Peggy admitted she was ready for bed, but she refused the invitation with all her old acrimony. "I'll bet the mattress is almost as thin as the towels. The old lady didn't exactly knock herself out furnishing this place, did she?"
"It's adequate. Are you sure you don't want company? I'll stay with you if you like."
"The only company I want is this genealogy." Peggy tucked it and the notes she had made into her bag. "Don't get sentimental and mushy, Karen, I don't need a shoulder to cry on. You needn't pick me up tomorrow. I know how to find the place now. Suppose I get here about nine? I'll bring doughnuts or something equally unhealthy. We'll finish planning our campaign, and then drive out to have a look at the house. Do you suppose your friend Cameron will be working there tomorrow?"
"Probably." Karen located her keys and opened the doo
r. "Watch the steps, they're steep. Why do you want to see the house? I told you—"
"I am not questioning your data," Peggy said, determinedly patient. "I just want to see the damned place, okay?"
"Okay, okay." Karen unlocked the trunk and put the briefcase inside.
"Cautious little creature, aren't you?" Peggy said. "Do you haul that manuscript with you everywhere you go?"

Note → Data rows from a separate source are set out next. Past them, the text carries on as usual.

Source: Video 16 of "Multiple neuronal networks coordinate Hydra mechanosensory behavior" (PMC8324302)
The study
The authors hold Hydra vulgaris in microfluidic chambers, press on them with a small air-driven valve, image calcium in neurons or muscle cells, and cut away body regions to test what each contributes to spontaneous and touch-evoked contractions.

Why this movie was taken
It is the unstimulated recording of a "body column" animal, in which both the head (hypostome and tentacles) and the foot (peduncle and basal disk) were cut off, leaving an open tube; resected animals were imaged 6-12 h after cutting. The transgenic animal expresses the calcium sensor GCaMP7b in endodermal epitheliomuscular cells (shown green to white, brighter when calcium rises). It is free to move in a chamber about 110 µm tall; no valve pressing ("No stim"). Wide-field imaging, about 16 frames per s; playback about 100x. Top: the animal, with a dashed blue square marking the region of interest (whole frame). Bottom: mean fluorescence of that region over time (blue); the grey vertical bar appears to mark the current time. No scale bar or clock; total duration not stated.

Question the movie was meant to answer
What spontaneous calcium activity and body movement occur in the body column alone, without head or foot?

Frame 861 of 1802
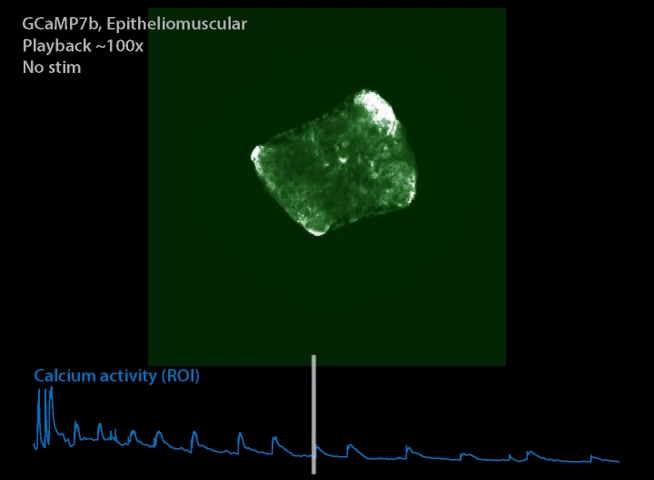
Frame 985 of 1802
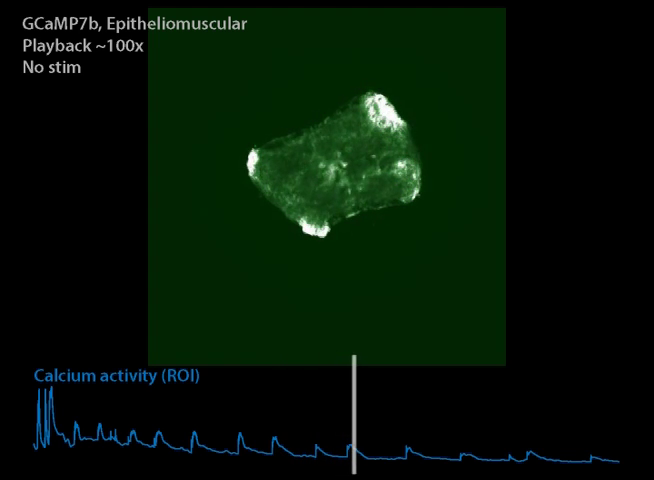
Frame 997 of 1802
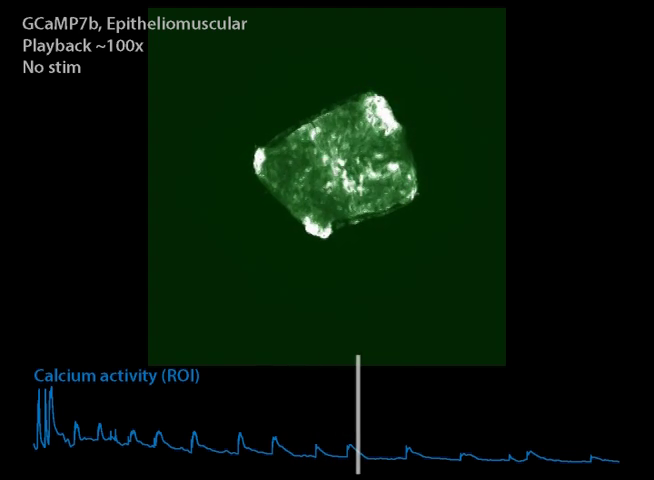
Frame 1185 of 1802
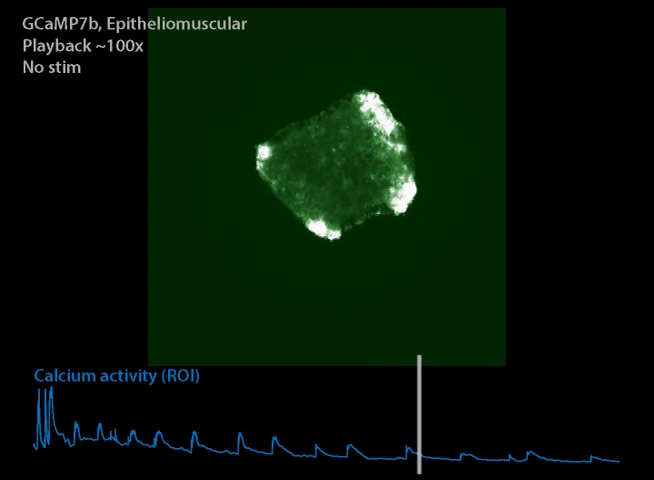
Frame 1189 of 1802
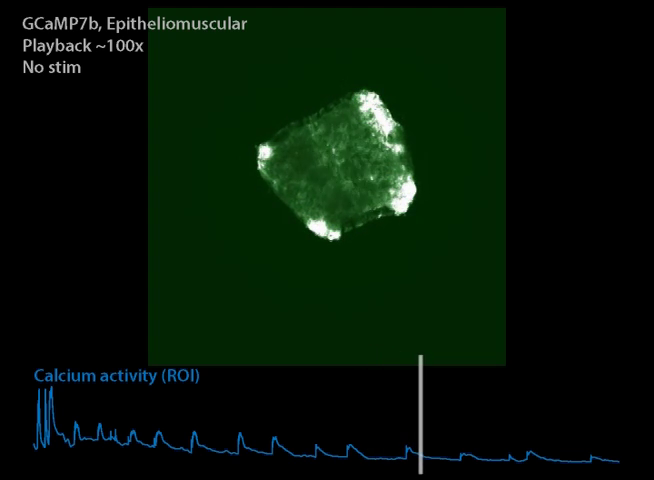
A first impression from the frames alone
Slow, sustained high-GCaMP knobs build at cut-end corners, independently of the contraction pulses, then ease. Seen: one blunt-end corner is intense by about 772, both corners of the opposite end become compact knobs by about 926, and the last corner does so by 1183. They stay near saturation for hundreds of frames while the mid-column flashes and clears, then break up from about 1253. Established: GCaMP reports calcium but also scales with tissue thickness and reporter amount. Inference: a second, far slower calcium programme may run at healing or remodelling margins alongside the motor pulses. It sits at the corners more than along the whole cut edge, so the sharp fold or its mechanical stress may matter. Thickened folds, stressed or dying cells, or endoderm exposed at the wound are rivals. The background does not mention this signal.

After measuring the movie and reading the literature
Cut Hydra tube's corners glow, likely from stress
In one headless, footless Hydra held flat under the microscope, all four corners brightened one after another in a calcium-sensor signal lasting tens of minutes and largely separate from the muscle pulses; bright spots that bleb or crumble in two other cut animals make local tissue stress more likely than a healing programme, though neither was tested directly.

The tests that would settle the cause, a calcium-insensitive colour, a death dye and optical sections, do not exist for this recording. What follows separates what is seen from what is guessed.

Seen: a piece of Hydra body column, cut at both ends and held flat, pulses with calcium. In this one animal 4 of 4 corners brighten, one after another, each within 2-6 minutes, stay bright for tens of minutes, then fade. At frames 1290-1440 corners measure 90-163 above background against 20-28 at mid-edges. Two of two brief pulses leave the corners unmoved. Against full independence, 3 of 4 corners brighten and recover during a long late burst, and one dims in an earlier burst.

The two presumed cut ends widen as the corners brighten, by about a third and a fifth, while one side shortens. That fits bending, stretch or bunching at the corners, but is a coincidence in one animal, not a cause. Thickening alone is less likely: contrast is 5.5-7.9 fold in display units, the rest does not dim in exchange, and pulses make the same column equally bright. Saturation prevents a true ratio.

Repeats: the four-corner pattern occurs in 0 of 5 other movies. A single related knob occurs in 2 of 5: a footless animal, where it becomes a hollow bleb, and a headless one, where it sits at the presumably uncut foot, turns granular and is surrounded by particles. Bisected, stimulated body-column and whole animals lack it. The relatives suggest tissue in trouble and are not tied to the cut.

I therefore favour local calcium overload in stressed endoderm, at about 50%. Bunched tissue gets 22%, a living tension-set or healing signal 18%, tonic contraction 8%. Against damage: nothing is shed here, the tube pulses to the end, and three knobs may still respond to a burst.

The source paper mentions stress on wounds and damaged animals, but neither its passages read nor Fig. 3 and supplements 1, 3, 4 and 5 report or plot this signal. The nearest paper opened, PMC11925399, shows strain and rupture focused at special sites in regenerating Hydra; PMC8049744 shows apoptosis at wounds. What remains new is a description in one animal. The printed trace does not follow this movie's brightness, a caution for reusing it.

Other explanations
(a) Folding, bunching or thickening of reporter-bearing endoderm, about 22%. For: knobs sit at the folds; ends widen and sides shorten as they form; wide-field light sums depth. Against: display contrast 5.5-7.9 fold in a roughly 110 um chamber, though display offset and saturation forbid a true ratio; pulses raise the core from about 20 to 220 at fixed reporter; rest of column does not dim. (b) Reversible tension-set or healing calcium signal in living tissue, about 18%. For: 4 of 4 corners, fades, little response to brief pulses, ends widening. Against: 0 of 5 other movies repeat it; a related knob is at a presumably uncut foot; wounds are said to close before 6-12 h. (c) Tonic contraction of endodermal muscle at the ends, about 8%: raised calcium would fit, but circular endodermal fibres should narrow the ends, which instead widen. (d) Display, focus or bleaching artefact, about 2%: corners and middle change independently in the same frames.

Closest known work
Nearest opened: PMC11925399 (passages) - Hydra fragments focus strain and rupture at actin-fibre foci, and all epithelial cells fire calcium action potentials. Same: mechanics concentrated at special sites of cut Hydra. Differs: transient, mainly ectodermal, and no lasting calcium knobs in the passages read; it cites Agam & Braun 2023 on calcium fluctuations, which I did not read. PMC8049744 (opened, passages): apoptosis at both amputation sites by 3 h; fixed-time stain, no calcium, earlier than 6-12 h. PMC8324302 (opened, passages): same recordings, stress caveat only. Search text only: PMC11740953 (compressed regenerating Hydra, fibre defects), PMC7452734 (muscle calcium and contraction bursts), PMC10620158 (ATP at Clytia wounds). Left as new: only the description, in one animal, of staggered, tens-of-minutes brightening at four corners.

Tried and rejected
One slow synchronous build: rejected. Driven by brief pulses: rejected for 2 of 2 pulses, but long bursts do alter corners. Uniform cut-edge glow: rejected for late frames; T-R edge partly bright earlier. Cut-specific: not upheld. Bulging: corner-centroid distance shows little; the first version of that test in a check used a mis-set origin and is discarded. Granularity index: equivocal. Printed trace: not usable here. That Videos 14 and 17 carry the same trace looks likely by eye and by overlap 0.46 versus 0.06-0.12 for other pairs, not proven. Ten-search limit; literature check not exhaustive.

"Yes, I do. There's no safe hiding place in the apartment. It wouldn't take much strength to force the door."
"That was not a criticism, just a simple question." Peggy settled herself with a grunt and reached for the seat belt. "I have to admit I keep losing sight of how valuable the damned thing is. Not in monetary terms but—"

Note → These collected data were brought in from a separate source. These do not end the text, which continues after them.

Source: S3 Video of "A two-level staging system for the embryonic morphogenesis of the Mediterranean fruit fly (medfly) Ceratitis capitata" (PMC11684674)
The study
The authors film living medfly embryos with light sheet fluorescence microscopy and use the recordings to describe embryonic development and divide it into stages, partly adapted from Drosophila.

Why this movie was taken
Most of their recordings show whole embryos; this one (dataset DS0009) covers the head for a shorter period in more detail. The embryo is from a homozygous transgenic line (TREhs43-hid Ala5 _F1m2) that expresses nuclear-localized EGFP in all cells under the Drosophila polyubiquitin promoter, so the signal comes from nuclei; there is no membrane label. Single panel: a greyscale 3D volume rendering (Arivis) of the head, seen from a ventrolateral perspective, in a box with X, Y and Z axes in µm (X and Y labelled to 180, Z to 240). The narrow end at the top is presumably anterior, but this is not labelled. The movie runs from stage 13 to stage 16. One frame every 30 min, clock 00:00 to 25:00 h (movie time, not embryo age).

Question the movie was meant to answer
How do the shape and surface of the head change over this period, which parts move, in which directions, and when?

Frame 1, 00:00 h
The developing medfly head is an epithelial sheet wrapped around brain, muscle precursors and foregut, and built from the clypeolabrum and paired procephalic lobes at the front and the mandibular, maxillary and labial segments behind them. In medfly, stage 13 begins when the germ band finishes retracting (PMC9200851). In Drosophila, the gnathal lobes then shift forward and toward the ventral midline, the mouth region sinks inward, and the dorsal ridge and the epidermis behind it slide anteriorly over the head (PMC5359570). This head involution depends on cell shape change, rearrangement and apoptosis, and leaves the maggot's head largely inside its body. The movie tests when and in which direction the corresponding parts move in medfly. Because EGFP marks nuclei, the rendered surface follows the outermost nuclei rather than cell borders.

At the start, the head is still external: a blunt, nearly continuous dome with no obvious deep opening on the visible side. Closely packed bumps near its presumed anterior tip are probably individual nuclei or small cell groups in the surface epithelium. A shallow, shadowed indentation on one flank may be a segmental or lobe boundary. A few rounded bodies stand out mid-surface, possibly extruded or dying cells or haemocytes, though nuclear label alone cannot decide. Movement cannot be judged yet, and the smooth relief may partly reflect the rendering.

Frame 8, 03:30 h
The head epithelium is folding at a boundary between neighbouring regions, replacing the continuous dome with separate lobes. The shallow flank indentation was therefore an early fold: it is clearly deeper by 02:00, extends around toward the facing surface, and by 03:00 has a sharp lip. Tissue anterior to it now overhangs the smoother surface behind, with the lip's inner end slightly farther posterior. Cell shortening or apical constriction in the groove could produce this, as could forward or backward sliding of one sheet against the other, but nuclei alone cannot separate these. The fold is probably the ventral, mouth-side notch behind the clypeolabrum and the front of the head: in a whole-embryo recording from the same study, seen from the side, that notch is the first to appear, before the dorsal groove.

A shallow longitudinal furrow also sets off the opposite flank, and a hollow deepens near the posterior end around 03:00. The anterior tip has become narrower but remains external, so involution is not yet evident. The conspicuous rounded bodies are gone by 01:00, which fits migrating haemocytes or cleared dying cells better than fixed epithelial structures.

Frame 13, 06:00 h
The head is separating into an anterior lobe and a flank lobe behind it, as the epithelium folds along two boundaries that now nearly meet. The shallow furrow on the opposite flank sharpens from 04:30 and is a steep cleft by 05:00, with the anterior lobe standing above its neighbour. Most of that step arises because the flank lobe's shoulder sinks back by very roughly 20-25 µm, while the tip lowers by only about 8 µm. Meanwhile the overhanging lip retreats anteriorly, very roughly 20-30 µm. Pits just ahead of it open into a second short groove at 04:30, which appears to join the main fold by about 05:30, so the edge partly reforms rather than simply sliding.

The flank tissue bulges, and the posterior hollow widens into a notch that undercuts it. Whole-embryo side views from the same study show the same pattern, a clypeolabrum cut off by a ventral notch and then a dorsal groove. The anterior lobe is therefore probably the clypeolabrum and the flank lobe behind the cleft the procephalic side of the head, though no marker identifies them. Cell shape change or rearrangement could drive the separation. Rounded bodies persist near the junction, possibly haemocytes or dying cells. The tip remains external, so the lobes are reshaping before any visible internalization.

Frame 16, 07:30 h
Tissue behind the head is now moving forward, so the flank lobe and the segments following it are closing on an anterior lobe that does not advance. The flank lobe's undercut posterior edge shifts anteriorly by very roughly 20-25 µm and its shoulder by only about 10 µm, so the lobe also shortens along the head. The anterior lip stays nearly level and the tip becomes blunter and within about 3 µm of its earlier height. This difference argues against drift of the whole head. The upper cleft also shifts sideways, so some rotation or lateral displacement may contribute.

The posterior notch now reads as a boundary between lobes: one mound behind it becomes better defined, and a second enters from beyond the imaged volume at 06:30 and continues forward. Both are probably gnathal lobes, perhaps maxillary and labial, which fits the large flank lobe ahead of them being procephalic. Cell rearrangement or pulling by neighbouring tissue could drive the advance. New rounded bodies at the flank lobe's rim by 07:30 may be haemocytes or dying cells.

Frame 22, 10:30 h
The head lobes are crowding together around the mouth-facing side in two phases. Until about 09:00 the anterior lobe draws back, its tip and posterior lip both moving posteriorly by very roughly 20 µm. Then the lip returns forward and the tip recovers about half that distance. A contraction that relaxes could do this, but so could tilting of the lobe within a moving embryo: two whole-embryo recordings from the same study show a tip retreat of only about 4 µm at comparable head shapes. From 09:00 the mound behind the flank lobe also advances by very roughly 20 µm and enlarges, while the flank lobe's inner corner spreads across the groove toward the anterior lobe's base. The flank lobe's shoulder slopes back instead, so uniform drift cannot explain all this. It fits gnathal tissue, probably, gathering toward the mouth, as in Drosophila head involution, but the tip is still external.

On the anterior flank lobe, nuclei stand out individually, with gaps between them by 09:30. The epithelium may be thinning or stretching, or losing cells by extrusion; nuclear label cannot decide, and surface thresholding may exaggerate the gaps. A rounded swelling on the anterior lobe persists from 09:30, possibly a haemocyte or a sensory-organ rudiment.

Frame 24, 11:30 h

"I wouldn't lose sight of the monetary terms," Karen said grimly. "How much do you suppose Bill would pay for a copy?"
"Please don't say things like that," Peggy pleaded. "The idea opens up too many horrible possibilities. Bill's not the only one who would pay for a copy, you know. You shouldn't have called him a son of a bitch."
"He is a son of a bitch."
"Who knows?" Peggy murmured. "Life is full of surprises. That is what makes it so interesting."
Cameron was descending a long ladder when they caught sight of him. Karen deduced he had been painting the shutters or woodwork of an upper window, and had left off when he heard the car.

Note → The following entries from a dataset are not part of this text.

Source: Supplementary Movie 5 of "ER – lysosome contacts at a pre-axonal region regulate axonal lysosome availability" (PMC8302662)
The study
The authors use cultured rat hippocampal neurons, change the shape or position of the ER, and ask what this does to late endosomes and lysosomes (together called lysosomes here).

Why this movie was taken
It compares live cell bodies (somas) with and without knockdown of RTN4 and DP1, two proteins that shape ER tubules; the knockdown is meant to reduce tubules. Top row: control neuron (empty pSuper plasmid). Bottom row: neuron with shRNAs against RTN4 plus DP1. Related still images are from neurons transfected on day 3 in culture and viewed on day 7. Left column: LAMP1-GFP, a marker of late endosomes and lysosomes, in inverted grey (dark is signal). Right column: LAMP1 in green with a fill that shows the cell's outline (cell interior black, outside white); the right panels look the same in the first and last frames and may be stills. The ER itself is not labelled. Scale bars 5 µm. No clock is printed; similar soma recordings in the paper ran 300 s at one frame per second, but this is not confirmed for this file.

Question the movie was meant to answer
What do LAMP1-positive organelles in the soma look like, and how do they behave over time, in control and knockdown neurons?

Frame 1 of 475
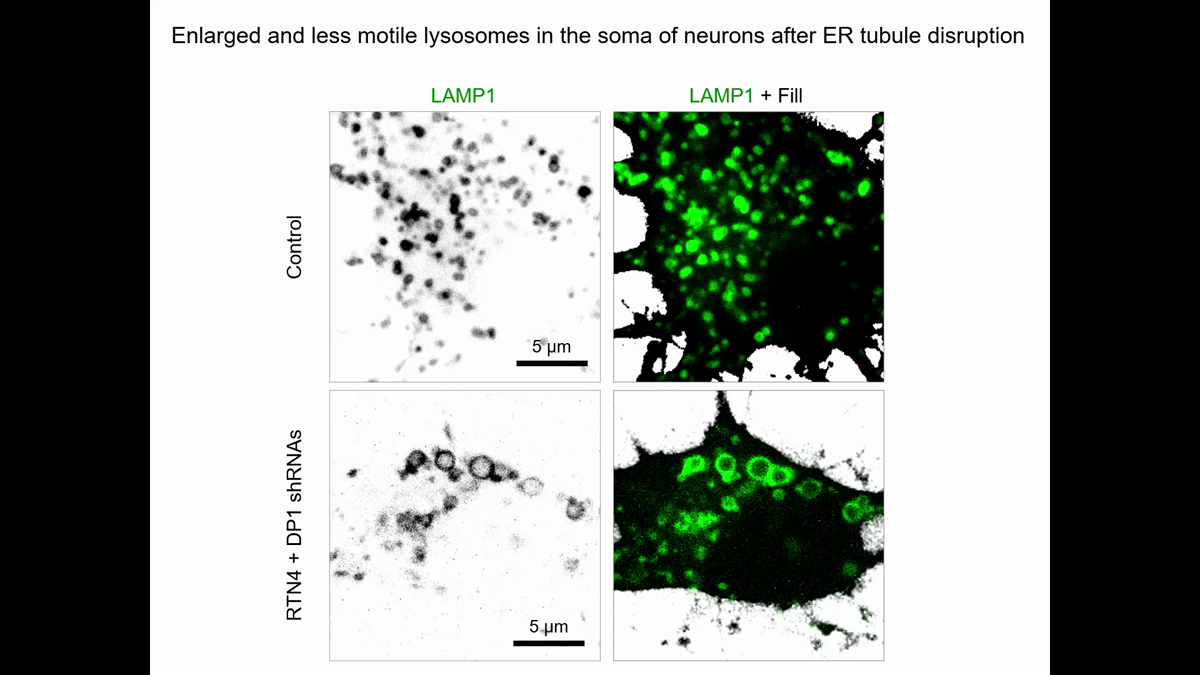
The neuronal soma keeps a pool of late endosomes and lysosomes that receive endocytic and autophagic cargo, fuse and divide, and ride microtubules on dynein and kinesins, some of them leaving for axon and dendrites. In other work, ER tubules touch these organelles and mark where endosomes divide. RTN4 and DP1 insert hairpins that curve ER membrane into tubules, so depleting both tests whether tubules help set lysosome size and movement.

The control soma holds well over a hundred small LAMP1 organelles, mostly about 0.5–0.8 µm, densest beside a large LAMP1-free area that is probably the nucleus. Most look solid because their lumen is near the resolution limit, although a few show a paler centre.

The knockdown neuron already differs: it has fewer distinct organelles, and several have swollen into rings 1–2 µm wide, with LAMP1 in the limiting membrane around an unlabelled lumen. These line the narrow cytoplasm between the probable nucleus and the cell edge, while smaller organelles cluster on the nucleus's other side. Failed fission could produce this, but so could excess fusion or osmotic swelling. The ER is unseen, only one cell represents each condition, and motility cannot be judged yet.

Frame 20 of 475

"Who's that?" Peggy demanded, staring. "Not the prim and proper business gent we had dinner with? Wow! Who'd have thought he had such a good-looking pair of—"
"Shhh! He'll hear you."
"He can't possibly hear me. Anyhow, what's wrong with expressing admiration of a shapely body? Men do it all the time. The rest of him isn't bad, either. Except for his expression. I don't think he's happy to see us."
"Peggy, if you don't shut up ..." Karen hastily got out of the car and hailed their obviously unenthusiastic host. "Good morning. I'm sorry if we disturbed you. You remember Dr. Finneyfrock?"